Israeli-American and Canadian cellist and music producer (born 1970)

Matt Haimovitz (מאט חיימוביץ; born December 3, 1970) is a cellist based in the United States and Canada. Born in Israel, he grew up in the US from the age of five. He plays mainly a cello made by Matteo Goffriller in 1710.

==Family, musical education and early career==
Matt Haimovitz was born in the Israeli town of Bat Yam as son of Meir and Marlena Haimovitz, a Jewish couple who moved to Israel from Romania. When he was 5 years old, the family settled in Palo Alto, California.

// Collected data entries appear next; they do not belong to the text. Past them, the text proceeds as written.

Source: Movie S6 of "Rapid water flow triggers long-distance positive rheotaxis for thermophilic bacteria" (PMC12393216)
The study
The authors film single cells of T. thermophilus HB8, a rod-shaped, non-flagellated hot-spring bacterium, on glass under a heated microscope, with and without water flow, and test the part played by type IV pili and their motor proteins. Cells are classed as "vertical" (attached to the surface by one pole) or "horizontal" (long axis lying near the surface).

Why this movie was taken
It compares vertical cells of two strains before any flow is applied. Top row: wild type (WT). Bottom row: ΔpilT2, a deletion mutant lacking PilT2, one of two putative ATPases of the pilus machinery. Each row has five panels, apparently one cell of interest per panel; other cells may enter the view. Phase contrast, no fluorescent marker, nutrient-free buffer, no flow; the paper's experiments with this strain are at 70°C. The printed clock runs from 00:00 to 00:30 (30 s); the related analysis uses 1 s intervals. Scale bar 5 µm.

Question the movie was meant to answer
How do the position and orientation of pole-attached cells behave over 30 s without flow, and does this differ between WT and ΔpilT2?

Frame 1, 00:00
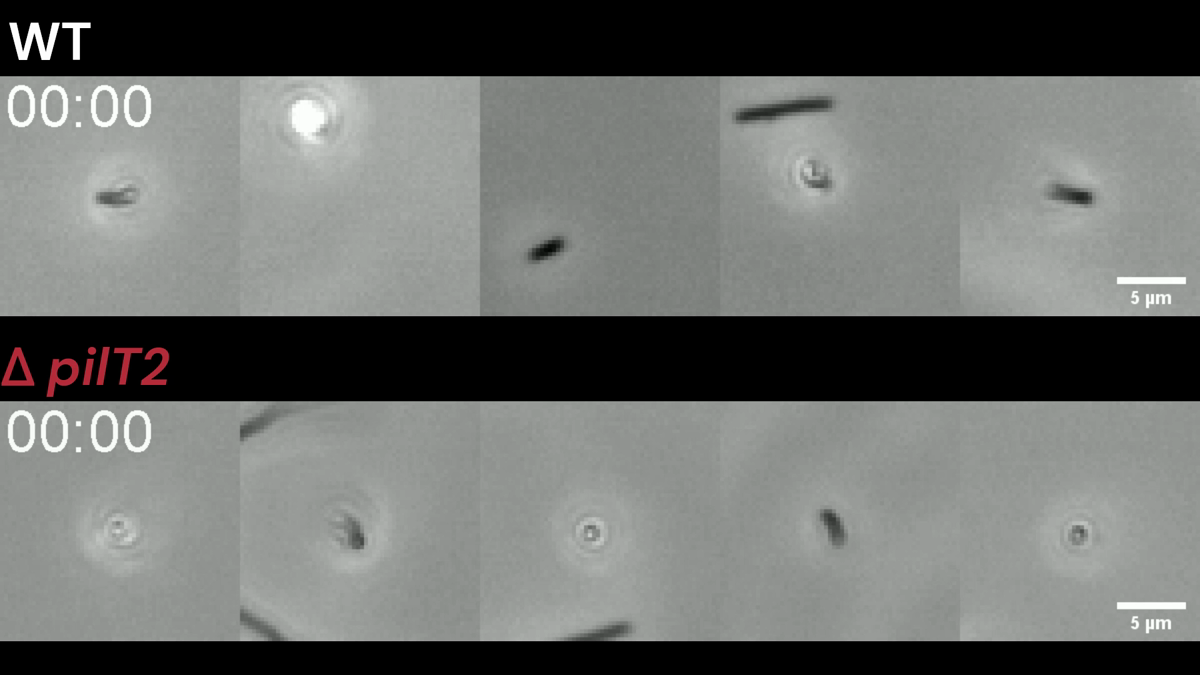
Each subject here is a *Thermus thermophilus* rod held to hot glass by one pole, the rest of its body projecting into still buffer. In this species, type IV pili emerge at the poles. Known pilus machines extend a fibre by polymerising pilin, let its tip stick, then retract it with an ATPase motor, pulling the cell toward the anchor. PilT2 is a putative motor ATPase, probably acting in retraction. Deleting it tests whether an upright cell needs it to move or reorient, or merely to stay attached. Without flow, any lasting displacement should come mainly from the cell, whereas thermal motion could only jiggle or swivel a tethered body.

At time zero both strains include cells raised to varying degrees. Three ΔpilT2 cells and one WT cell are seen nearly end-on, as compact ringed spots, and the saturated WT spot is probably another steep cell whose body lies out of focus. The others lean, projecting as short, often one-end-blurred rods about 2–3 µm long, against roughly 7 µm for the flat-lying neighbour in the fourth WT panel. Starting posture therefore overlaps between strains, so losing PilT2 does not prevent upright attachment. One frame cannot show whether any pilus is working.

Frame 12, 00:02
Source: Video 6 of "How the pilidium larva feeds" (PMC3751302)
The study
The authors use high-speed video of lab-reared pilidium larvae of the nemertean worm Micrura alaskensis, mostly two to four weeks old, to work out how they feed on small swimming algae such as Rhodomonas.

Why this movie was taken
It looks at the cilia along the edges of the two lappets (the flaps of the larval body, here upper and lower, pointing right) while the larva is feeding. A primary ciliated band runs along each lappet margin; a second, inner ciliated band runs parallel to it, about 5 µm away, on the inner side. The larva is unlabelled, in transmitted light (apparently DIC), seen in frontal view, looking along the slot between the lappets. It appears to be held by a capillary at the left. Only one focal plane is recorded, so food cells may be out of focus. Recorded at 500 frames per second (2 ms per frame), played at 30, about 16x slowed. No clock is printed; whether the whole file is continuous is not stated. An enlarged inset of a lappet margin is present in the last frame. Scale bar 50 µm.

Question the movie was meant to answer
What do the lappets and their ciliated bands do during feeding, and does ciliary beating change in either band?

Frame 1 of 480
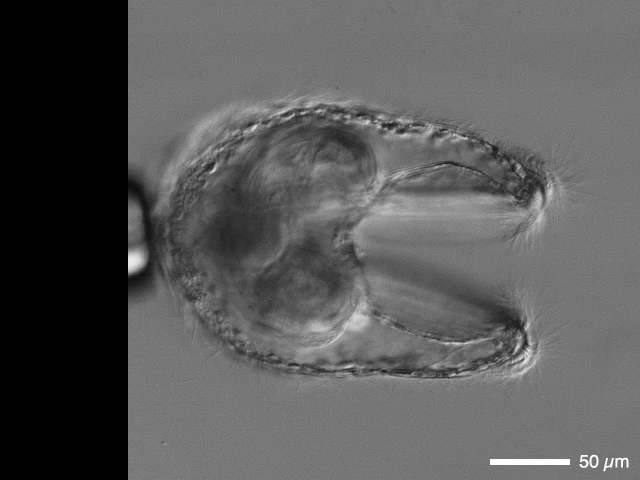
The pilidium is a swimming, feeding larva whose ciliated epithelium encloses a gelatinous blastocoel crossed, as other work shows, by muscle and nerve. Its domed upper body, apparently held by the capillary near the apex, contains rounded, dense masses that are probably the gut, perhaps with juvenile rudiments. Two lappets extend from it, each with a granular outer epithelium and a thin inner one that bows into the lappet. They flank the vestibule, the space leading back toward the mouth.

In pilidia generally, the long cilia of the primary band drive the swimming and feeding current, and muscles can reshape the lappets. Tethering turns swimming into flow past a stationary body. The movie can therefore test whether catching an alga involves lappet movement, a change of beat in the primary or inner band, or both.

At this moment the larva holds its vestibule open, with the lappet margins roughly 80 µm apart, and no algal cell can be recognised between them. Long cilia fan outward from both margins and shorter ones fringe the dome. The fans suggest cilia at different phases of their stroke, as expected of an active band, but one frame cannot prove beating, and the inner band, only 5 µm away, cannot be confidently separated. I take this as the resting, open posture for comparison.

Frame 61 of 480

Haimovitz began to study the cello at the age of seven with Irene Sharp in California. At the age of nine, he switched teachers to Gábor Reitő. When Haimovitz was twelve years old, Itzhak Perlman, who was impressed by his performances at a music camp in Santa Barbara, introduced him to Leonard Rose. In order for him to study with Rose at the Juilliard School, his family moved to New York in 1983. Haimovitz attended high school at Collegiate School (New York City) on the Upper West Side. Rose described Haimovitz as "probably the greatest talent I have ever taught", praising his "ravishingly beautiful tone" and "unusual sense of style and musical sensitivity".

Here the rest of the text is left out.